## WORK TO BE COMPLETED
Return each line of the entries that mentions the word "over".

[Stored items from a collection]
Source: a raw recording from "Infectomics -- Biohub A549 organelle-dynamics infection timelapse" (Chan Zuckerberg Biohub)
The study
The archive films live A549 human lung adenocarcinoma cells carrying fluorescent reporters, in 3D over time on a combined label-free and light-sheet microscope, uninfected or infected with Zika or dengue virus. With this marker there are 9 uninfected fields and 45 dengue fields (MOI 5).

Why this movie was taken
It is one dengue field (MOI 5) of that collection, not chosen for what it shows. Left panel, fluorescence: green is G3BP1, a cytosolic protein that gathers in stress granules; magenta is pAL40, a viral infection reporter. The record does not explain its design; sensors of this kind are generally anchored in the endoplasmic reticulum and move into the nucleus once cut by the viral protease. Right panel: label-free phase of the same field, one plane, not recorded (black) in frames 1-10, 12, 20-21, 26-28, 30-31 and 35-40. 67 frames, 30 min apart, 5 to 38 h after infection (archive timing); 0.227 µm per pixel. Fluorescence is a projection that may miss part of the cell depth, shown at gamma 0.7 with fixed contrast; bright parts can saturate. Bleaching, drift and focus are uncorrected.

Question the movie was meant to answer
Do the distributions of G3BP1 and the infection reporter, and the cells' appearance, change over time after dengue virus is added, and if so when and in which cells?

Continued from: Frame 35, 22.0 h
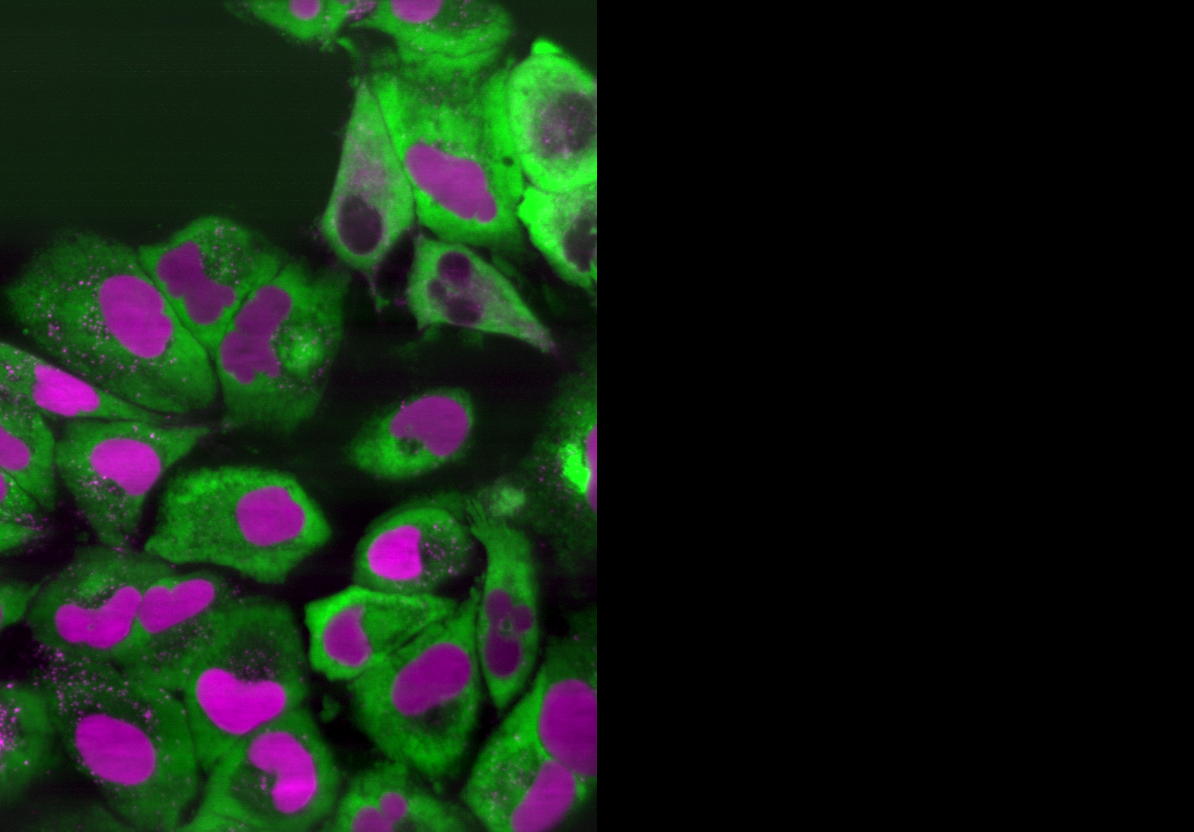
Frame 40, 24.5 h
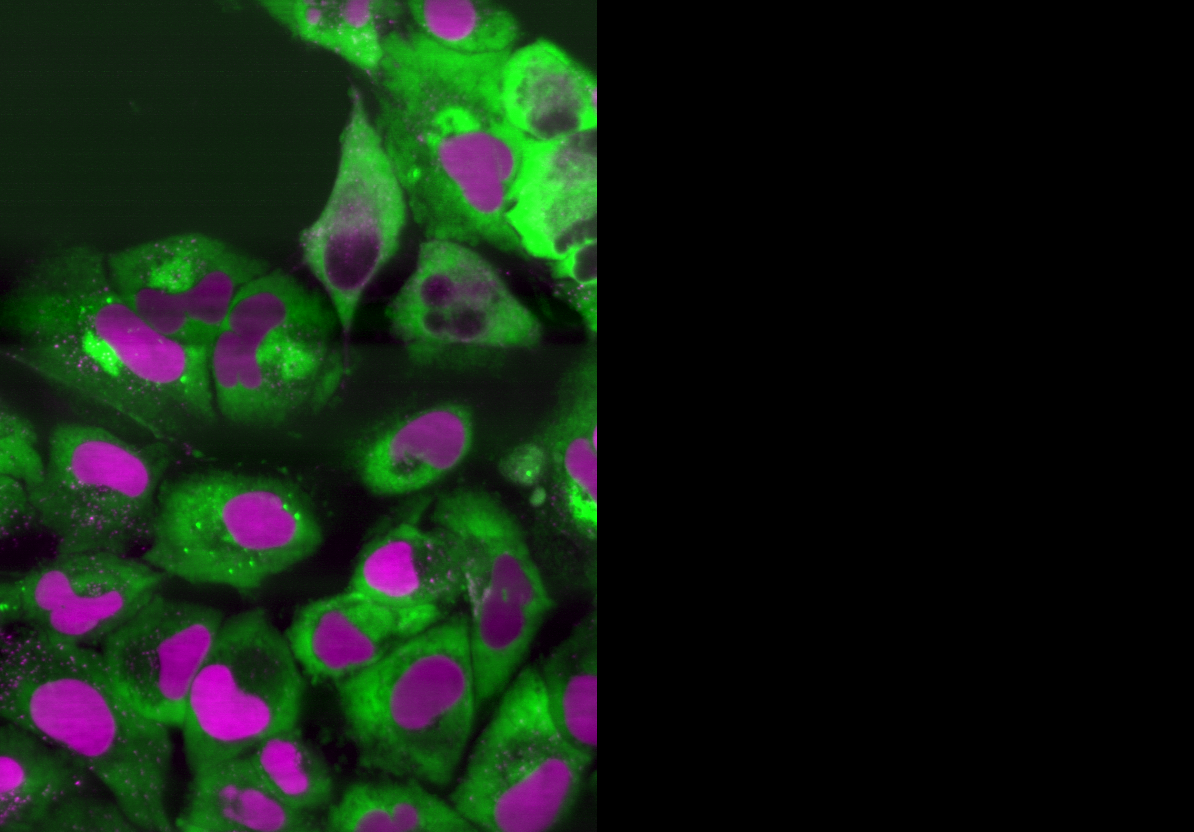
Stress granules now form in cells whose nuclei already hold pAL40, so protease-positive cells can still condense G3BP1, contrary to the early separation of the two states. The polygonal cell stays smooth through 23.5 h, shows many peripheral granules at 24 h, and keeps fewer at 24.5 h. The large upper-left cell forms granules from 23.5 h and also builds a bright G3BP1 mass against its nucleus.

Similar perinuclear patches appear in the neighboring lobed-nucleus cell and in a cell in the upper group. The first patch condenses by 23 h, then loosens, so I was too cautious in favoring crowding or thickness; G3BP1 is probably being recruited there. Dengue RNA binds G3BP1 in other work, so replication sites are possible but unproven.

Division continues: a pAL40-poor cell shows a metaphase-like plate at 22.5 h and yields daughters by 23 h. A pAL40-positive lower cell rounds at 23.5 h, divides by 24 h, and its daughters' nuclei refill with reporter.

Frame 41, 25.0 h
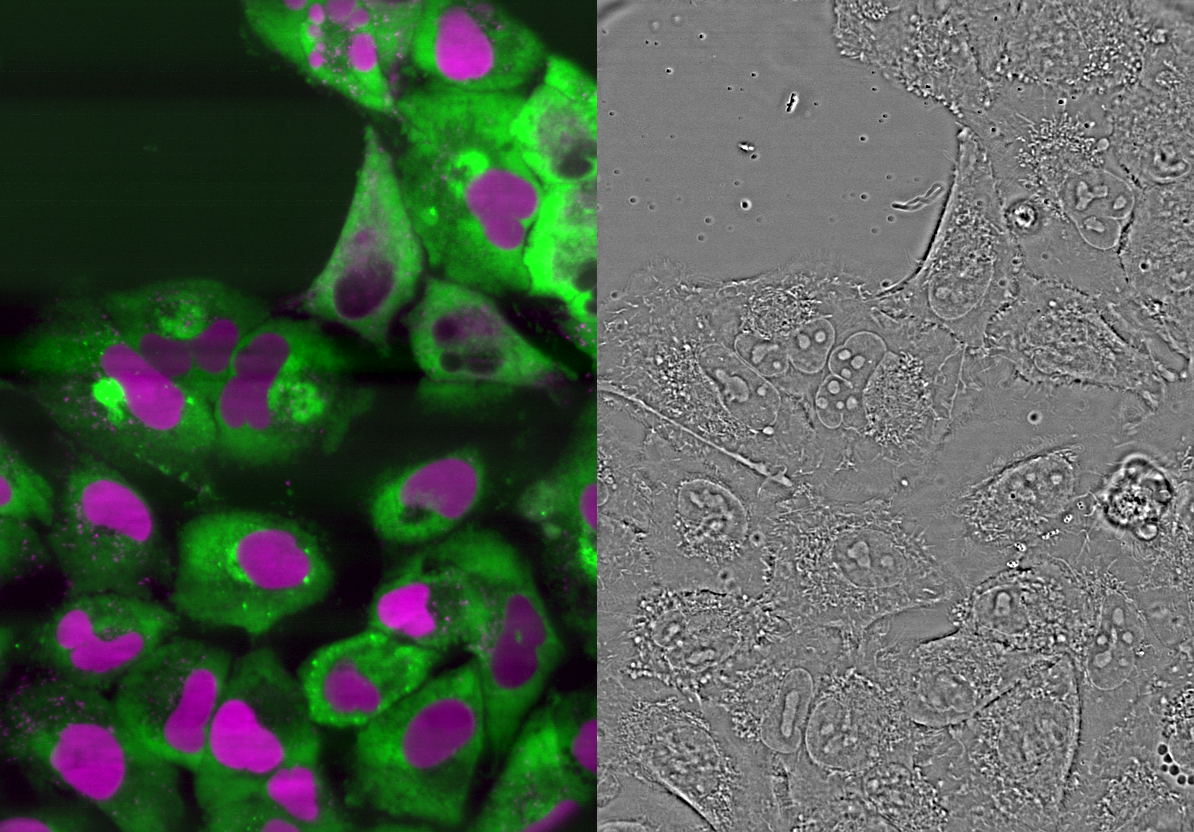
Stress granules appear in another protease-positive cell while the perinuclear G3BP1 masses tighten. In the lower group, a cell with moderate nuclear pAL40 had smooth G3BP1 at 24.5 h. It now carries many granules around its margin, probably because its translation is stalling. Its neighbors with similar or brighter nuclei stay smooth, so stress onset is not synchronized with reporter level.

The polygonal cell keeps only a few peripheral granules, but G3BP1 now gathers in a crescent against its nucleus. The large upper-left cell's mass rounds into a brighter, compact body, and the patch in the upper group also looks more compact. These could be condensates fusing or being collected toward the cell center, though one interval cannot show which.

In the lobed-nucleus cell the patch has dark holes, and phase shows densely packed vesicles there, so G3BP1 probably fills the spaces between organelles. Phase shows these cells still flat, with clear nucleoli, so condensation is not accompanied by collapse.

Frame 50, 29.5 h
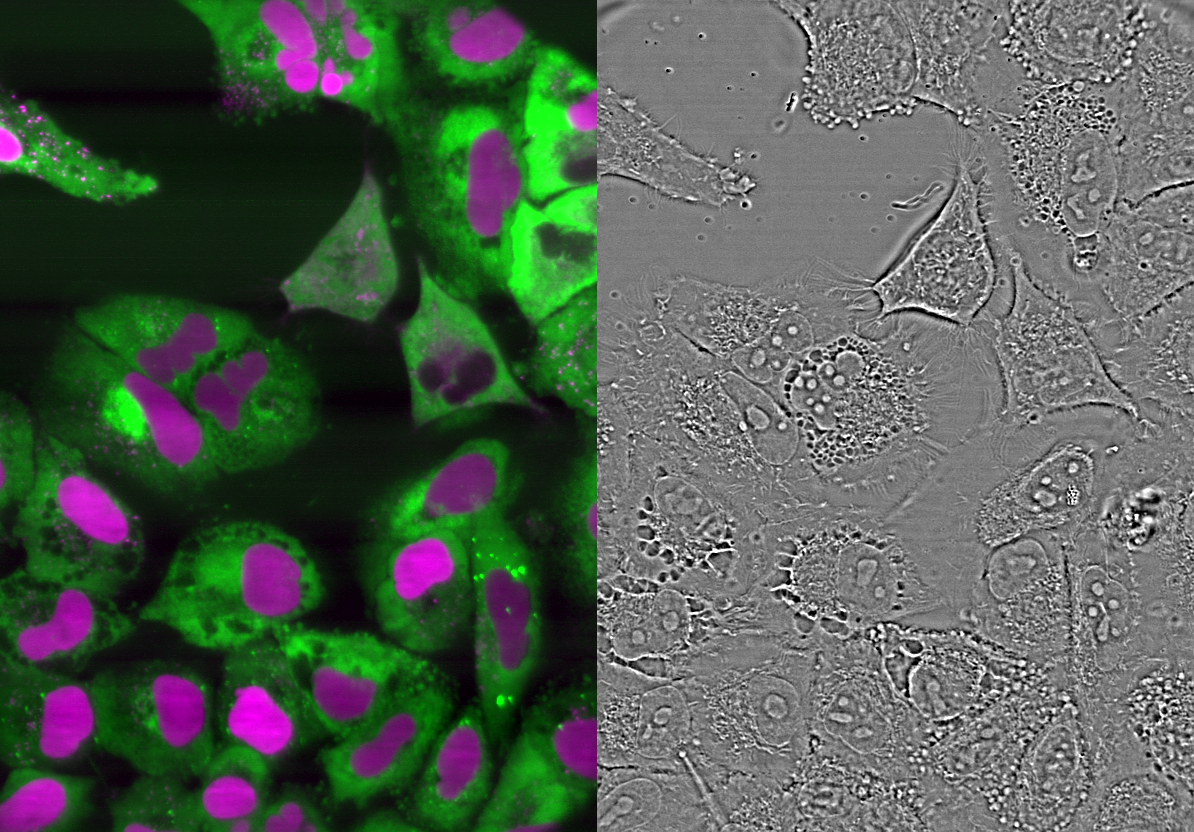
Vacuoles now swell through several protease-positive cells. A cell beside the dead remnant carries them from 26 to 28 h but has largely cleared them by 28.5 h, so vacuolation can be reversible. Lower-left cells are also vacuolated by 27.5-28 h. The lobed-nucleus cell follows by 28.5 h and the polygonal and upper-group cells by 29-29.5 h; in the polygonal cell the vacuoles exclude G3BP1. Swollen endosomes, macropinosomes or ER could produce them. Zika causes ER-derived vacuoles in other work [PMC6971992], but their origin here is unknown.

In those last three cells, the perinuclear G3BP1 masses brighten around 26-26.5 h and then disperse before or as vacuoles become prominent. They are therefore reversible too, except in the large upper-left cell. The lower-group granules gather near the nucleus and dissolve by 28 h. The elongated neighbor, which is the daughter that made the two early granule waves, starts a third at 25.5 h and keeps granules to 29.5 h, now with pAL40 in its nucleus. Its stress thus recurs both before and after detectable reporter entry.

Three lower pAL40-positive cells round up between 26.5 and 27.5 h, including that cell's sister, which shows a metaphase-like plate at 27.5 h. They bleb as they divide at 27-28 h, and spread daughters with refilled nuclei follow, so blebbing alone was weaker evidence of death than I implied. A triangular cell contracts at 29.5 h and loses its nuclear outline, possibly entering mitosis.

## RESPONSE BELOW
The archive films live A549 human lung adenocarcinoma cells carrying fluorescent reporters, in 3D over time on a combined label-free and light-sheet microscope, uninfected or infected with Zika or dengue virus. With this marker there are 9 uninfected fields and 45 dengue fields (MOI 5).
Do the distributions of G3BP1 and the infection reporter, and the cells' appearance, change over time after dengue virus is added, and if so when and in which cells?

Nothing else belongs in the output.